RDD [Array [String]]

时间:2018-08-02 03:46:20

标签: scala apache-spark dataframe rdd

我正在尝试将数据帧转换为Spark中的RDD [Array [String]],目前正在这样做,我使用以下方法:

case class Array[String](c0:Long, c1:Integer, c2:Long, c3:String, c4:Integer, c5:Integer, c6:Integer)

val newData = df.distinct.map {
  case Row(c0:Long, c1:Integer, c2:Long, c3:String, c4:Integer, c5:Integer, c6:Integer) => Array[String](c0:Long, c1:Integer, c2:Long, c3:String, c4:Integer, c5:Integer, c6:Integer)
}

val newRDD = newData.rdd

这给了我似乎是从数据帧到RDD [Array [String]]的转换-但是,当我将其包装在函数中时;像这样:

 def caseNewRDD(df: DataFrame): RDD[Array[String]] ={
    case class Array[String](c0:Long, c1:Integer, c2:Long, c3:String, c4:Integer, c5:Integer, c6:Integer)
    val newData = df.distinct.map {
      case org.apache.spark.sql.Row(c0:Long, c1:Integer, c2:Long, c3:String, c4:Integer, c5:Integer, c6:Integer) => Array[String](c0:Long, c1:Integer, c2:Long, c3:String, c4:Integer, c5:Integer, c6:Integer)
    }
    val newRDD = newData.rdd
    newRDD
  }

我收到以下错误:

  

类型的表达   org.apache.spark.rdd.RDD [Array [scala.Predef.String]]不符合   预期类型   org.apache.spark.rdd.RDD [scala.Array [scala.Predef.String]]

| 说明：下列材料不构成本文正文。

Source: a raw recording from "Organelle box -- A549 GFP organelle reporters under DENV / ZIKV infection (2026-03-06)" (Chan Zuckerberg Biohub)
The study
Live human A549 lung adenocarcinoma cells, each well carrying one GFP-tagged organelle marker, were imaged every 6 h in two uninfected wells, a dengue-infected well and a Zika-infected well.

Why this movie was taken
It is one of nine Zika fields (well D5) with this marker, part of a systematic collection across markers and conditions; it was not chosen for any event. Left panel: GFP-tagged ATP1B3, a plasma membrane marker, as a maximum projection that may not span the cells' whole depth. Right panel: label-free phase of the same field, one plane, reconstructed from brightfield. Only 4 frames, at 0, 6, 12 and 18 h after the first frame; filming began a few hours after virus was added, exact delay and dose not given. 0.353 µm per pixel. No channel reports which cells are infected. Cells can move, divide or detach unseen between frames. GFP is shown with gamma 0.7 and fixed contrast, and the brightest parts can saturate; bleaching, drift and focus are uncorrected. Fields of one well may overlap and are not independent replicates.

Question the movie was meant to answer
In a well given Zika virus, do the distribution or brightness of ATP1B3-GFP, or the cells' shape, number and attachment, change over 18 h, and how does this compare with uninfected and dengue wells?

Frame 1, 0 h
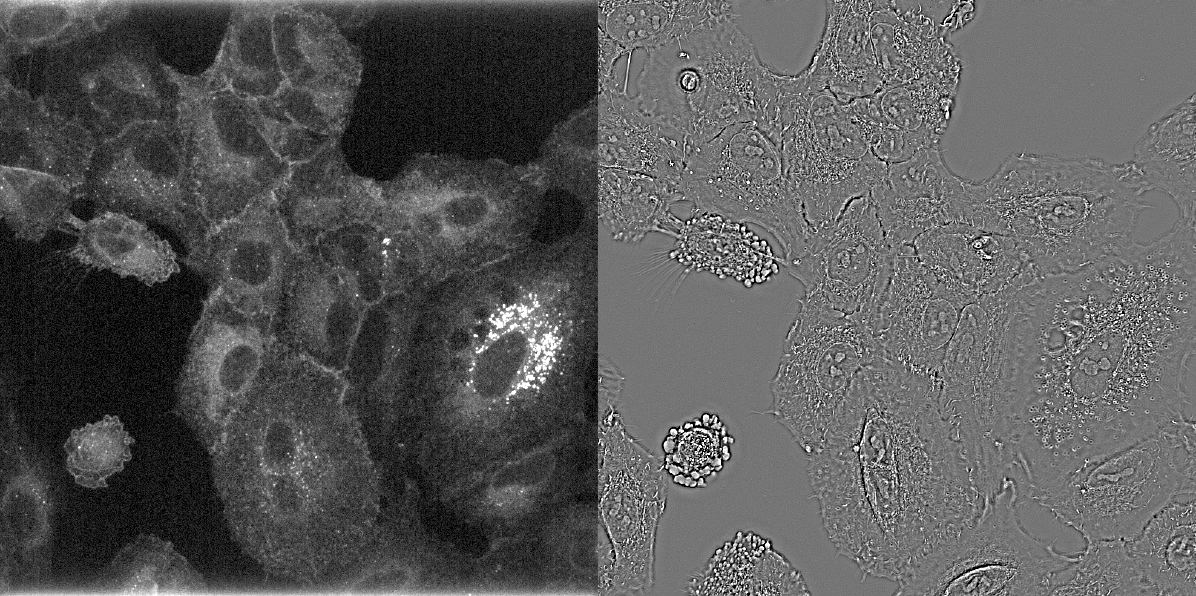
These A549 lung epithelial cells carry GFP on ATP1B3, a β subunit of the Na⁺/K⁺-ATPase. The β subunit pairs with the catalytic α subunit in the ER, and the pair travels through the Golgi to the plasma membrane, where it exports sodium and imports potassium, sustaining ion gradients and cell volume. Zika replicates on remodelled ER membranes, so infection could plausibly disturb pump delivery, turnover or cell survival; the experiment asks whether either the marker or the cells change.

Most cells are spread in a cohesive, incomplete sheet with cell-free gaps. ATP1B3 lines many cell–cell contacts, where two membranes meet edge-on, while the haze over cell bodies probably combines upper and lower membranes with protein in the secretory pathway, since it often brightens beside dark nuclei. One very large, flat cell holds dense bright puncta in a crescent along one side of its nucleus, probably endosomes or lysosomes holding tagged protein, though autofluorescent lysosomal residue would look similar. Two contracted cells beside the sheet are covered in blebs, one still tethered by thin retraction fibres, and a third, only partly in view, blebs over most of its visible surface. Stress, early death, incomplete spreading or, for the rounder one, division could explain this. Such cells can occur without virus, and nothing here identifies infection, so this is a mixed early baseline.

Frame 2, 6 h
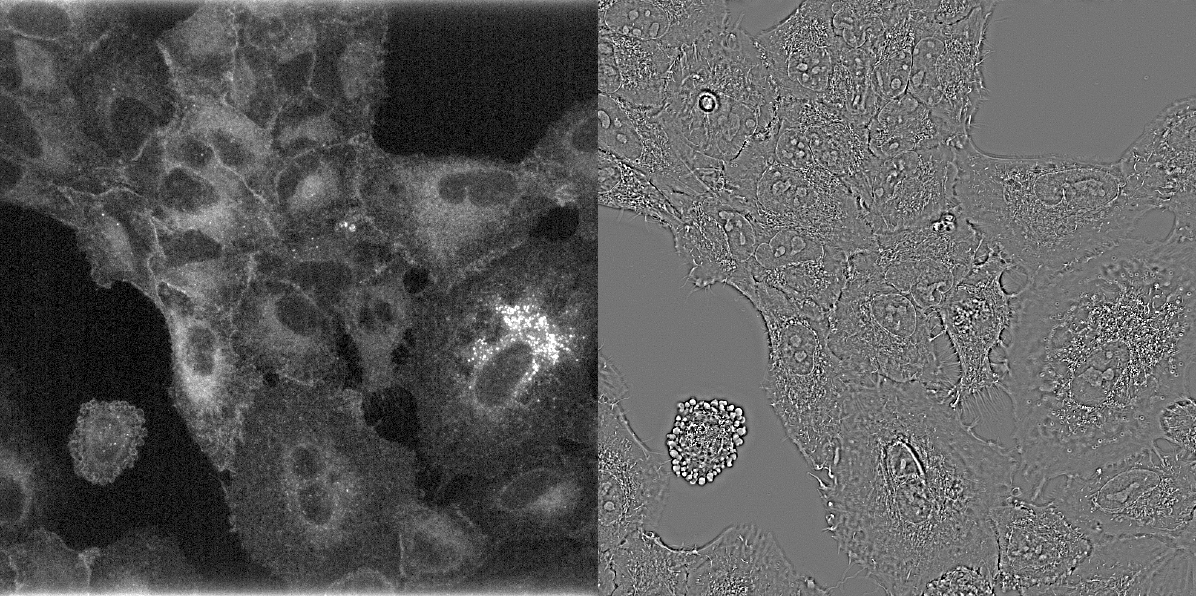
The sheet has remained alive and motile, with cells rearranging and packing more closely in its centre while ATP1B3 still outlines many contacts, so pump delivery to the surface shows no general failure. Cell bodies are slightly brighter, and perinuclear signal is stronger in several cells, notably one elongated along the free edge, perhaps from more pump in the secretory pathway or simply a thicker cell body.

Beside the large flat cell, a neighbour is probably in late mitosis. It has narrowed and trails retraction fibres across small new gaps, no nuclear outline or nucleoli remain, and ATP1B3 is excluded from two compact masses that are probably separating chromosomes. So at least some of the crowding can come from division, and the gaps here reflect mitotic contraction more than failing adhesion.

The tethered, blebbing cell is gone from its place, where spread cells now border the gap; it may have respread and joined them, or detached unseen. The partly visible blebbing cell has given way to smooth, spread cells. The rounder cell still blebs, but its footprint has grown by about 40%, from roughly 470 to 660 µm², which fits slow spreading better than a dying cell shrinking. The large cell's puncta remain on the same side of its nucleus, somewhat more tightly gathered. None of this is specific to Zika.

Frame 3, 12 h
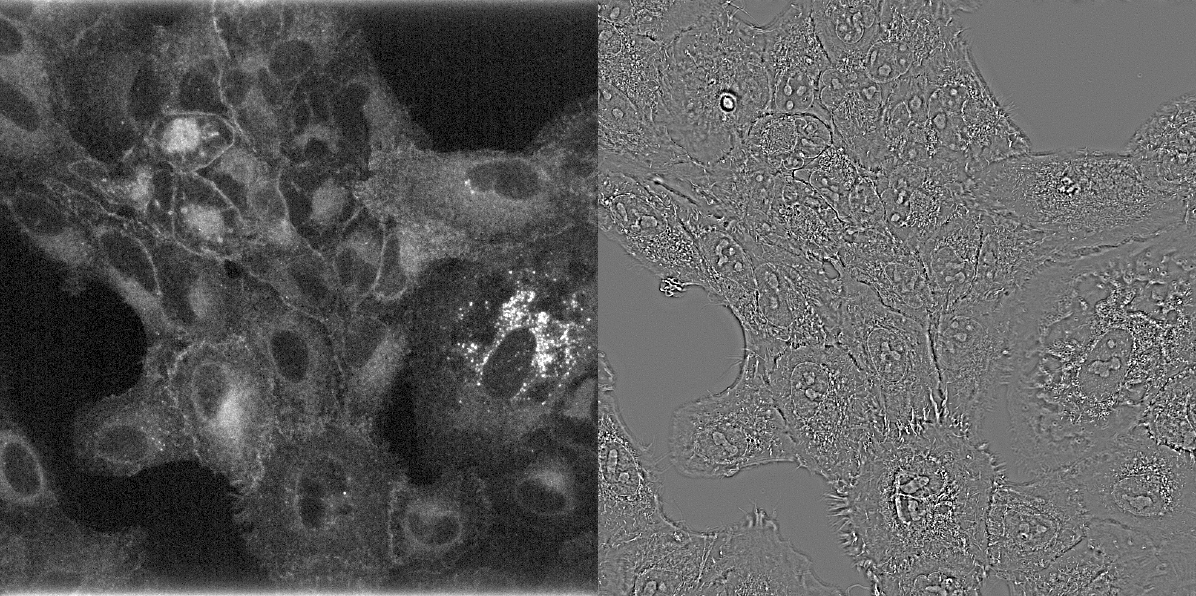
Several cells in the crowded centre have concentrated internal ATP1B3 into a compact mass beside the nucleus, while the rest of their cytoplasm is dimmer. A milder version was present in one cell at 6 h. In other cells, Zika and dengue draw ER membranes into compact replication compartments beside the nucleus, and the surrounding ER network thins (PMC10754076), so newly made pump in reorganised ER could produce this pattern. Golgi retention or thicker, crowded cell bodies could too, and infection is unmarked. Sharp ATP1B3 still outlines these cells' contacts, so the surface pool persists.

A well-spread cell joined to the sheet now occupies the rounder blebbing cell's place. It is probably the same cell, since that cell was already widening at 6 h, although replacement by a migrating neighbour is possible. Spread cells also fill the place of the probable dividing cell and have closed the small gaps on its flanks, as respreading daughters would, but their descent was not filmed. A cell-free opening of about 300 µm² remains along the edge of the large flat cell. That cell's puncta persist and are a little more dispersed, and the cytoplasm around its nucleus looks coarser. Below the sheet's centre, another broad cell has drawn in, leaving spiky retraction fibres, so adhesion is being remodelled rather than lost generally.

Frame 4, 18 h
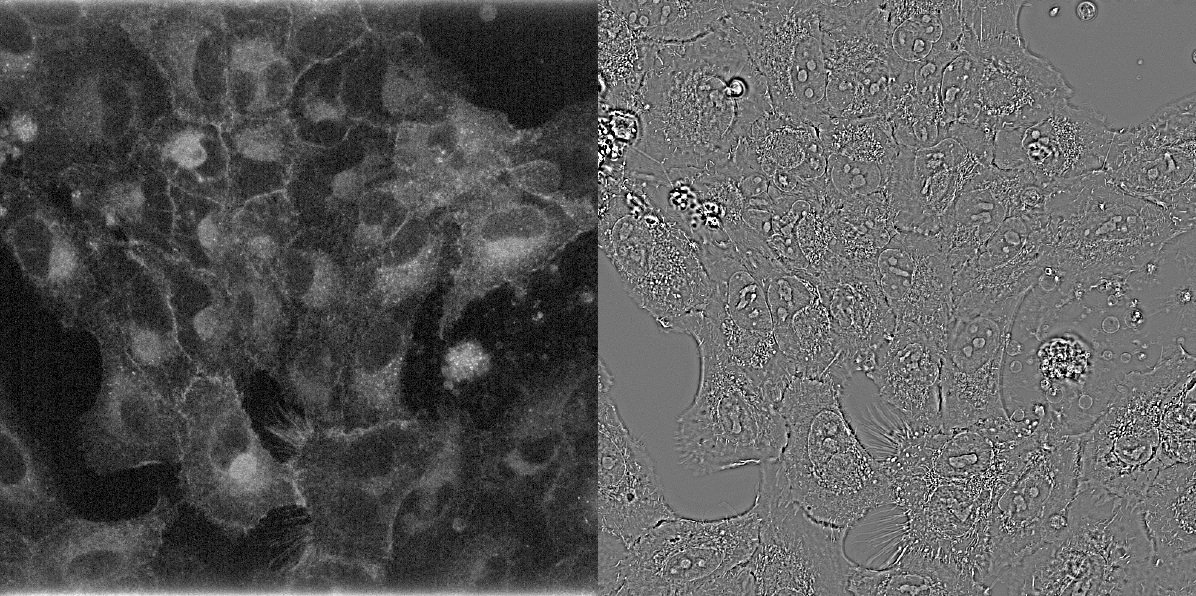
The large flat cell has almost certainly died: its spread body has collapsed into a compact, granular remnant holding dimmer ATP1B3 puncta, surrounded by small vesicles across its former footprint, now almost empty of GFP. Such fragmentation fits apoptosis or a lytic death, but six hours unseen hides the order of events. Fresh clusters of blebbed bodies carrying ATP1B3 lie on the sheet's left side, so more than one cell has probably been lost, though some may have drifted in.

Surviving cells are dimmer: their typical ATP1B3 signal has fallen about a fifth below its 12 h level, well away from the dead cell too. More of them now hold a compact, rounded ATP1B3 mass beside the nucleus, including cells along free edges, which weakens my crowding explanation. Less pump made, or more degraded, could lower the signal while what remains collects internally; flatter cells or focus could contribute. Reorganised ER, as Zika causes in other work, or Golgi retention remain possible. Contacts are still outlined, though more faintly, so a surface pool persists.

Below the sheet's centre, neighbours have pulled apart, leaving fans of retraction fibres across new gaps. Uninfected cells open similar gaps, notably around dividing cells, so these are not a sign of virus by themselves.

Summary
A549 cells assemble ATP1B3 with the Na⁺/K⁺-ATPase α subunit in the ER and send the pump through the Golgi to the plasma membrane, where it maintains ion gradients and cell volume. At 0 h ATP1B3 lined many contacts in an incomplete sheet. One very large, flat cell carried bright puncta along one side of its nucleus, and three cells at gaps in the sheet were blebbing. By 6 h the sheet's centre was more crowded, one cell was probably in late mitosis, the rounder blebbing cell had widened, and perinuclear signal had strengthened in some cells. By 12 h several central cells held ATP1B3 in a compact mass beside the nucleus, and a spread cell occupied the rounder blebbing cell's place. By 18 h more cells held such masses, including cells along free edges, while cells overall had dimmed. The large cell had collapsed into a granular remnant, blebbed bodies had appeared on the sheet's left, and neighbours below its centre had separated, leaving retraction fibres. ATP1B3 still outlined contacts throughout, so a surface pool persisted while internal protein was redistributed.

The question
Both distribution and brightness changed. Typical cell signal rose slightly to 6 h, then fell to about 18% below its starting level by 18 h. In three uninfected fields from two wells it rose steadily, by about 18–30%; a second Zika field and one dengue field rose to 6 h and then fell, as here. Bleaching alone would not explain that difference, although focus and cell thickness may contribute. Compact masses that stand out from the rest of the cell became more frequent here and in the second Zika field, less frequent in the uninfected fields, and rose only transiently in the dengue field. Uninfected cells also have perinuclear ATP1B3, so its presence alone means little.

Cells continued to fill gaps, from about 76% to 87% of the field, while uninfected fields went from about 67% to 85–94%, so there was no general detachment. One large cell almost certainly died between 12 and 18 h. In other work, Zika-infected A549 cells begin to round and lose adhesion at around 24 h (PMC9431523), so filming may have ended as damage began. The pattern is consistent with an effect of infection, but there is no infection marker, the fields are few, and each virus has one well.

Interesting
1. Compact internal ATP1B3 often sits against the nucleus, in places where the nucleus looks indented, and the rest of the cell dims. It could be pump retained in ER gathered by the virus, as Zika does in HeLa cells, where the ER clusters grow from about 16 h after infection (PMC10754076), or pump held in the Golgi. I am fairly sure of the pattern but unsure of the cause. Staining for Zika NS3 or double-stranded RNA with ER and Golgi markers would separate these; Endo H sensitivity would show whether the pump had left the ER.

2. The cell with by far the most bright puncta is the one seen to collapse. Heavy lysosomal load in an old or polyploid cell might make it vulnerable, but one cell may be coincidence. LAMP1 staining, untagged controls for autofluorescence, and caspase and membrane-integrity dyes would test this.

3. Blebbing is probably reversible: the rounder cell blebbed at 0 and 6 h while its footprint grew by about 40%, and a spread cell held its place at 12 h. Replacement by a neighbour remains possible. Imaging every few minutes with a death dye would decide.

我猜我正在生成的数组类型不正确,但是我不知道为什么。

任何帮助将不胜感激。

1 个答案:

答案 0 :(得分:2)

您不能像这样在Scala中强制转换类型。

case class Array[String](c0:Long, c1:Integer, c2:Long, c3:String, c4:Integer, c5:Integer, c6:Integer)

表示:创建类型为Array的类型为String NEW 。您要实现的目标是:

def caseNewRDD(df: DataFrame): RDD[Array[String]] = {
  df.distinct.map {
    case Row(c0:Long, c1:Integer, c2:Long, c3:String, c4:Integer, c5:Integer, c6:Integer) => 
      Array(c0.toString, c1.toString, c2.toString, c3, c4.toString, c5.toString, c6.toString)
  }.rdd
}

也就是说-我将类型显式转换为String,而没有实际创建新类型。